Sometime after one o’clock a hum of activity began. Still it wasn’t the roar that I expected but the anticipation was growing. As 2:00 pm drew near the crowd started to grow. There is a fore court kind of area and the children buzzed about knowing that the food was being prepared and soon they would eat. At 2:00 o’clock the smallest children lined up outside the gate as plates of steaming hot food were piled up for distribution. Our group would help hand out the plates, sometimes really hot plates. The kids streamed into the entry way and into a large area with tables. We watched with concern as little children led even smaller children by the hand and the crowded line threatened to put them under the feet of the children in line. My 16-year-old daughter, Natalie, was completely in her element. Big smiles were shared as we moved the children into their spots to receive their lone meal of the day. The tables were crowded with kids, mostly no older than kindergarten age. It seemed like some would get lost at the crowded tables. Then plates of food were rapidly passed out to the children in a bucket brigade of heaping rice, vegetables, and meat sauce. Having no idea how much food had been cooked or just how many people would be served I am sure all of us were struck by the healthy portion of food.
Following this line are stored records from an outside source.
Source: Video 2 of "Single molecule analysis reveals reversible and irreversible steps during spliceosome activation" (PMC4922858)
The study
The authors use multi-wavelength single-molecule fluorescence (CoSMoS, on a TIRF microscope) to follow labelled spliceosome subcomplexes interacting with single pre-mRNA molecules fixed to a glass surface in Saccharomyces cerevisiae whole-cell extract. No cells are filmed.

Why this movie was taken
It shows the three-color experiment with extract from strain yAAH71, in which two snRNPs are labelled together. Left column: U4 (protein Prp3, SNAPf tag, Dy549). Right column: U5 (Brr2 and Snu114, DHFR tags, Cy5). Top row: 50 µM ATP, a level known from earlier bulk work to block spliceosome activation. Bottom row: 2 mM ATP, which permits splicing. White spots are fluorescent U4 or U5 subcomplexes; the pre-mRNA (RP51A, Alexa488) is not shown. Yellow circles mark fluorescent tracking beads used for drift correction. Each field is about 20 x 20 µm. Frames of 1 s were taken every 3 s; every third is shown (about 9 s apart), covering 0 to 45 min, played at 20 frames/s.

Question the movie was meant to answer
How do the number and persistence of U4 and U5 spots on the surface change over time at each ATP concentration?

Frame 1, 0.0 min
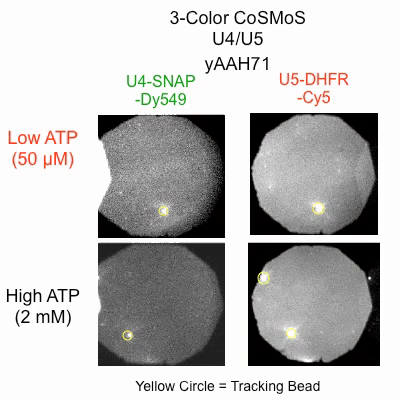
The spliceosome has barely begun to assemble on these pre-mRNAs. In yeast, U1 and U2 snRNPs first mark the 5′ splice site and branch site, then U4, U5 and U6 arrive as a preformed tri-snRNP. In that particle U4 RNA is base-paired to U6, holding it inactive. Earlier work shows that Prp28 helps transfer the 5′ splice site from U1 to U6, and Brr2, a U5 helicase, unwinds U4/U6 using ATP. U4 then leaves, while U5 normally stays through activation and catalysis.

Labelling U4 on Prp3 and U5 on Brr2 and Snu114 therefore separates two steps: joint arrival reports tri-snRNP binding, and loss of U4 with U5 retained would report activation. Low ATP should hinder the second step more than the first, so the test is how many spots of each accumulate and how long they last.

At this moment the fields hold mostly diffuse haze, probably labelled complexes diffusing through the extract, plus circled beads, which are not snRNPs. Only a few faint uncircled spots stand out, mainly U5, with few U4 candidates. They could be early tri-snRNPs, U5 bound without U4 or nonspecific sticking; a single frame, without the pre-mRNA positions, cannot say which.

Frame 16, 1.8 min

The people that run the program are tasked with keeping control of hundreds of hungry children and then as the feeding progresses, people of all ages. There is a system to the whole day’s program. It unfolds before our eyes as we move from room to room as different groups are seated in a repeat of the first process and then a welcoming, prayer and “Bon Appetit” for the newest group. The miracle continues and heaping plate of food upon heaping plate of food is dispensed in our bucket brigade. Side struggles occur and the leaders must take a stand to keep the process as smooth as humanly possible when you have people starving getting their only meal of the day.
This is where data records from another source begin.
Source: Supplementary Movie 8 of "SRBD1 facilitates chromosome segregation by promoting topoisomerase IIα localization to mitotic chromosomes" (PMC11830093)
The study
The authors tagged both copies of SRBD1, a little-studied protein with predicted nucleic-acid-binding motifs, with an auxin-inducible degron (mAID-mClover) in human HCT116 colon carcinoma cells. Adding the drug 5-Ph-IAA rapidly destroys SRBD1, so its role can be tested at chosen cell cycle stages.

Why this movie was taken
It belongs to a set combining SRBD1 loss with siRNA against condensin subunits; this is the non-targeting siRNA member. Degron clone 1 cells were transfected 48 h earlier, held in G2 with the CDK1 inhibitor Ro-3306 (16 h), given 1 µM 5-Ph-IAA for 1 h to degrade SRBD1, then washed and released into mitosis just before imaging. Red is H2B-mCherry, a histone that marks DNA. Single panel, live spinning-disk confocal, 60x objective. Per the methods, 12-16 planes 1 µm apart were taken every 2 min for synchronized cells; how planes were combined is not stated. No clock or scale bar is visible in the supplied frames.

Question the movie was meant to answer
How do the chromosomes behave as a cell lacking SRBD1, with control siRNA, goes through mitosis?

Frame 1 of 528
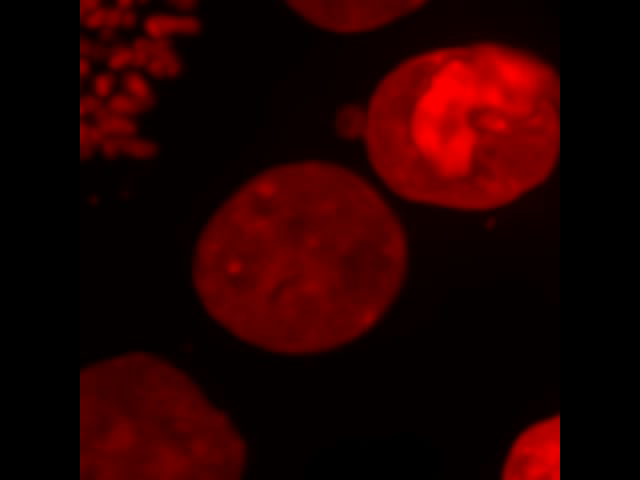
The central cell is still in a G2-like state, with its chromatin decondensed inside a smooth oval nucleus. H2B-mCherry is spread almost evenly, broken by a few compact foci, probably heterochromatin, and by darker areas that are probably nucleoli. The sharp, continuous outline suggests an intact nuclear envelope, although the envelope itself is unlabelled.

Ro-3306 held these cells at the G2/M border by blocking CDK1. Once it is washed out, active CDK1-cyclin B normally drives chromosome condensation and envelope breakdown. Condensins fold each chromatid into loops, with condensin II acting in the nucleus from prophase and condensin I gaining full access after breakdown. Topoisomerase II untangles the sister DNAs, cohesin holds sisters together until anaphase, and the spindle then pulls them apart. Here SRBD1 should already be degraded while condensin is left intact, so the movie tests whether chromosomes can still fold, resolve and segregate without SRBD1.

The release is not perfectly synchronous. One neighbour has already entered mitosis, its chromosomes condensed into many separate short rods, while other nuclei remain interphase-like. The bright cell beside the central one holds a dense, curved chromatin mass within diffuse H2B and has a small bleb; it could be mitotic, dying or two overlapping cells, and one frame cannot decide.

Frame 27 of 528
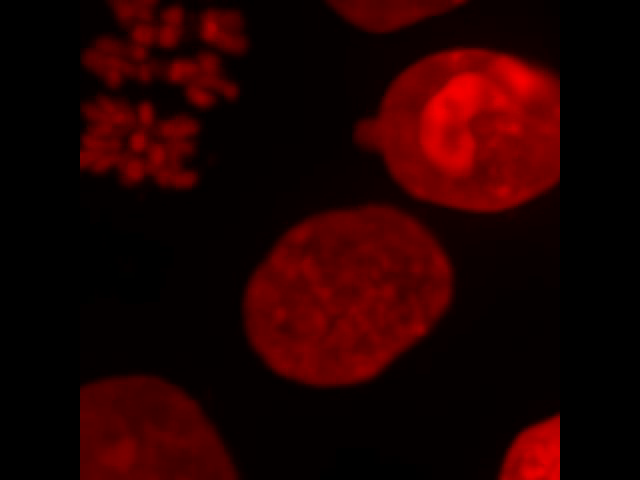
The central cell is starting to condense its chromosomes, which fits entry into prophase as CDK1 recovers from Ro-3306. Its even H2B-mCherry pattern gradually breaks into fine grains and short threads, most clearly late in the interval, while the large pale area, probably a nucleolus, becomes less distinct. The chromatin still fills a sharply bounded nucleus, so the envelope has probably not broken down. At this stage condensin II, already in the nucleus, is the likely main folding machine. SRBD1 loss therefore does not prevent compaction from starting, although this says nothing yet about whether sister chromatids can be resolved.

The mitotic neighbour's rods, now more fully in view, have gathered into loose clusters with gaps between them but no metaphase plate. They could be rearranging during prometaphase, but the cell is cut off and cannot show whether they are segregating. The bright cell keeps its dense curved mass almost unchanged, which makes ordinary mitotic progression less likely than a dying cell or overlapping cells.

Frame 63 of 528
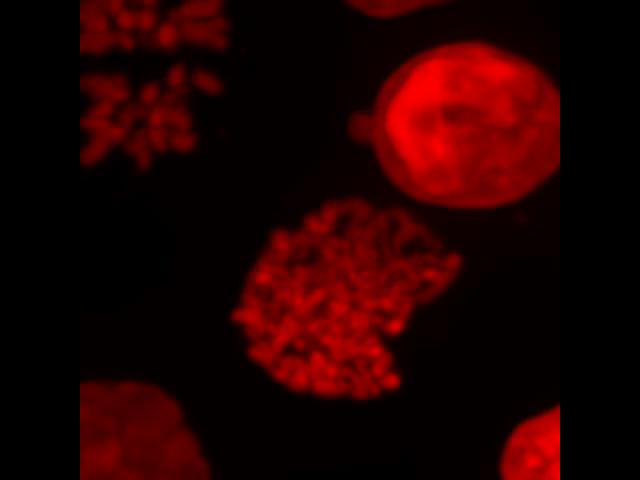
The central cell completes prophase and has probably just broken down its nuclear envelope. Its H2B-mCherry grain sharpens into distinct, winding threads separated by dark gaps, with the clearest change late in the interval. Active CDK1 should now be driving condensin-dependent folding, and breakdown would let condensin I join condensin II. Chromosomes can therefore individualize without SRBD1, though the threads are too crowded to tell whether their sister chromatids are resolved.

Before the threads are clear, one side of the nucleus dents inward, and the dent deepens into a notch. In other cells, dynein on the nuclear envelope pulls centrosomal microtubules into such folds and helps tear it, so an unseen centrosome may lie here. The smooth outline then turns knobbly as chromosome ends project, which fits loss of the envelope.

The bright cell's dense chromatin has spread through much of its body, so my "almost unchanged" no longer holds; rotation, overlap or degeneration remain possible. The mitotic neighbour still shows separate rods in loose groups, with no plate.

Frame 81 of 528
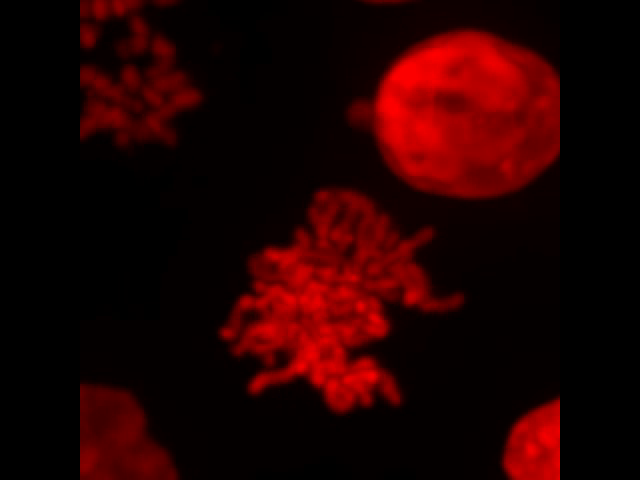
The central cell is now in prometaphase, and its envelope has almost certainly gone: the rounded boundary that held the chromosomes in frame 63 breaks up, first into separate lobes, then into a ragged mass with long arms reaching into the cytoplasm. Only three new images seem to span this change, about 6 min if the 2-min interval applies. Microtubules are probably capturing kinetochores and drawing them inward while arms trail or are pushed outward by chromokinesins, which would explain a crowded centre fringed by arms. Spindle and kinetochores are unlabelled, so this is inferred.

Without SRBD1, chromosomes can evidently thicken and become mobile. They remain long and flexible compared with the neighbour's short rods, as expected early in prometaphase before condensins finish shortening them. Paired chromatids cannot be reliably distinguished, so sister resolution remains untested.

The neighbour's rods regroup, briefly into a rosette-like cluster, without a plate. The bright cell's dense chromatin fills still more of its body, but its state remains unclear.

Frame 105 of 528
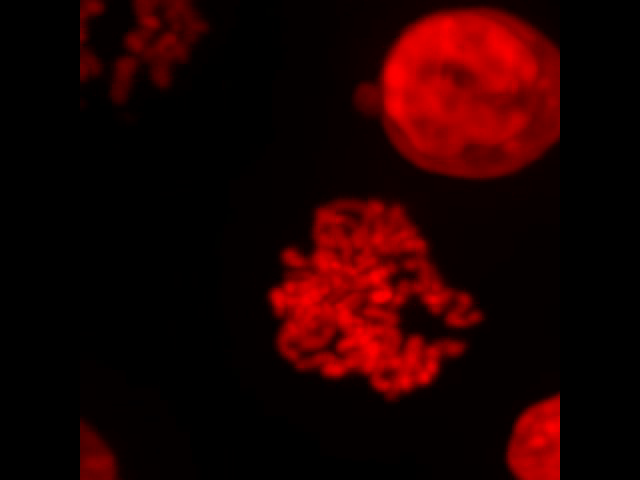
The central cell remains in prometaphase and is gathering its chromosomes. The long arms that reached into the cytoplasm shorten or fold back, two of them early on, and the ragged mass becomes a more compact, rounded cluster over four new images, about 8 min at the 2-min interval. Continued condensin-driven shortening, together with microtubules pulling kinetochores inward, would explain this, so axial compaction evidently proceeds without SRBD1.

A chromatin-free pocket deepens on one side, leaving a C-shaped cluster with chromosomes curving around the gap. A spindle pole probably occupies it: in other human cells, early prometaphase chromosomes often ring the forming spindle. The spindle is unlabelled, so a chance gap remains possible. No plate has formed, but it is too soon to call that a delay, and sister chromatids are still not distinguishable.

The bright cell's dense chromatin keeps reshaping, briefly with a scalloped edge, inside a rim of diffuse H2B, without resolving into chromosomes. The mitotic neighbour's rods regroup again, still without a plate.

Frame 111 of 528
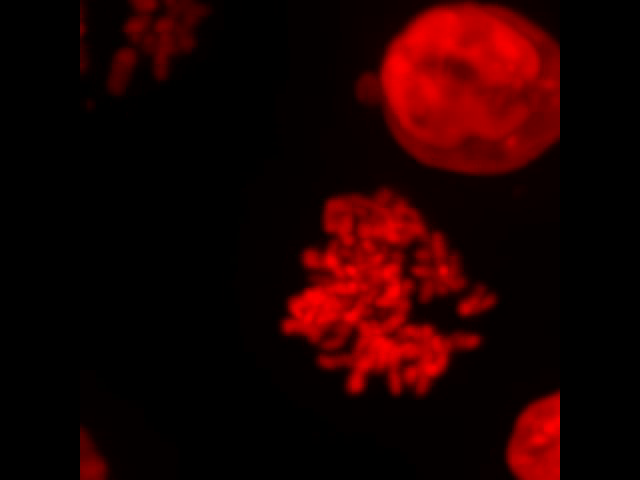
The central cell is still in prometaphase, and its chromosomes are becoming shorter, straighter and easier to tell apart. Only one new image seems to separate these frames, about 2 min at the stated interval, yet the winding threads and loops along the cluster's edge have given way to stubby, finger-like arms. Condensin I and II are probably still shortening the chromosome axes, so this step also continues without SRBD1.

The chromatin-free pocket persists and now extends as a cleft between the main mass and a group of short rods, while one chromosome, or a closely placed pair, stands alone at its mouth. Microtubules could be moving individual chromosomes around a forming spindle, with arms pushed outward, but cell rotation could also expose these gaps. That isolated body looks forked, which could be two sister arms, a bent chromosome or two neighbours, so sister resolution remains unproven. There is no metaphase plate yet.

The mitotic neighbour's rods also remain unaligned.

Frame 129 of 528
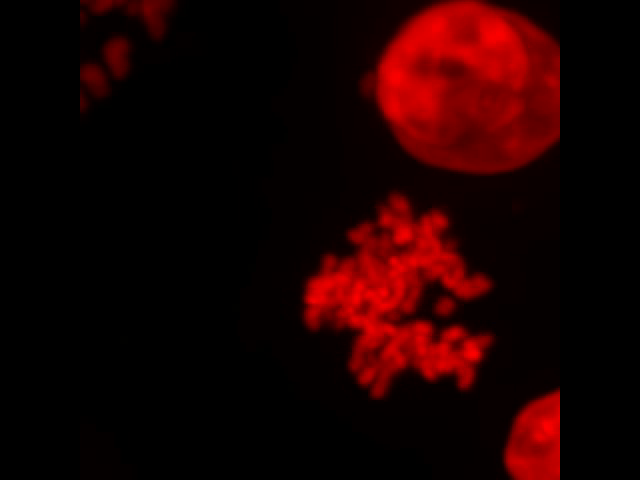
The central cell is still in prometaphase, its chromosomes shortening but not yet congressing to a plate. Over three new images, about 6 min, slender arms give way to stubbier, more crowded ones, and the cluster draws in by roughly 14% in area, as continued condensin activity would predict. A long arm stretches out midway and then shortens again, so arms are still flexible and being moved.

The chromosomes now curve in two limbs around the persistent pocket, which makes a spindle pole there more likely than a chance gap: in HeLa cells, early prometaphase chromosomes form a crescent with the centrosomes at its gap (PMC5832872). The group of short rods beside the cleft merges into one limb, and the isolated forked body first looks like a single oval, then appears to join that limb's tip. Its fork therefore cannot count as resolved sisters. A small body now in the pocket may be a chromosome seen end-on.

The lack of a plate roughly 20 min after probable envelope breakdown is not evidence of a delay caused by SRBD1 loss. HeLa examples align in about 24-36 min (PMC5832872), but the SRBD1-proficient cell given the same siRNA and the same release (Supplementary Movie 7) is also still an open rosette at this stage. The neighbour's rods remain unaligned.

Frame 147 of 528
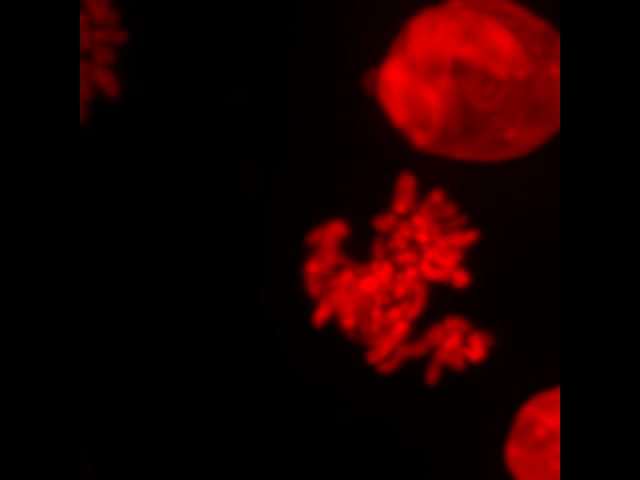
The central cell is still in prometaphase, and its chromosomes are spreading into separate groups without yet congressing to a plate. Over three new images, about 6 min, a second chromatin-free bay opens on the side away from the original pocket and deepens as a hooked limb curls around it. Two spindle poles could occupy these bays, with the mass between them at a future equator. Pushing on chromosome arms or cell rotation could also open them, so bipolarity remains a guess.

Meanwhile the limb beside the original pocket narrows, leaving a group of rods joined to the main mass by a slender link. That link could be one stretched chromosome, overlapping arms or tangled DNA. Parallel strands appear midway in this limb, but they could be neighbouring chromosomes as easily as sisters. The small body in the pocket comes and goes, so it is probably moving in depth.

Nearly 30 min after probable envelope breakdown, the cell is keeping pace with the SRBD1-proficient cell of Supplementary Movie 7, which is still a rosette at this age, and an SRBD1-proficient cell without siRNA (Supplementary Movie 1) also passes through lobed clusters with gaps. The scattered, lobed stage can therefore belong to this release protocol and need not reflect SRBD1 loss. The neighbour shows a cluster of splayed short rods, too cut off to reveal a plate.

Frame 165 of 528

It is hot is the kitchen with boiling water and large pots of food being cooked. The dishes that come back from the first feedings are washed and recycled to be used again as second and third groups of people are served. Some people take food home to be dispensed to their families; some groups share their food for later consumption. We have but a small window into what their lives are like. How many people depend on just one of these adults for their daily food and well being?
There are still groups remaining to be fed. It is past 4 o’clock. The effort to feed 1,500 people for just this one day is unbelievable. It is like running a marathon. It is like the annual Booya Festival in South St. Paul, MN. I would be truly impressed if this feeding program were even an annual event. But the miracle of the feeding program is that what we saw on this glorious day takes place nearly every day of the week.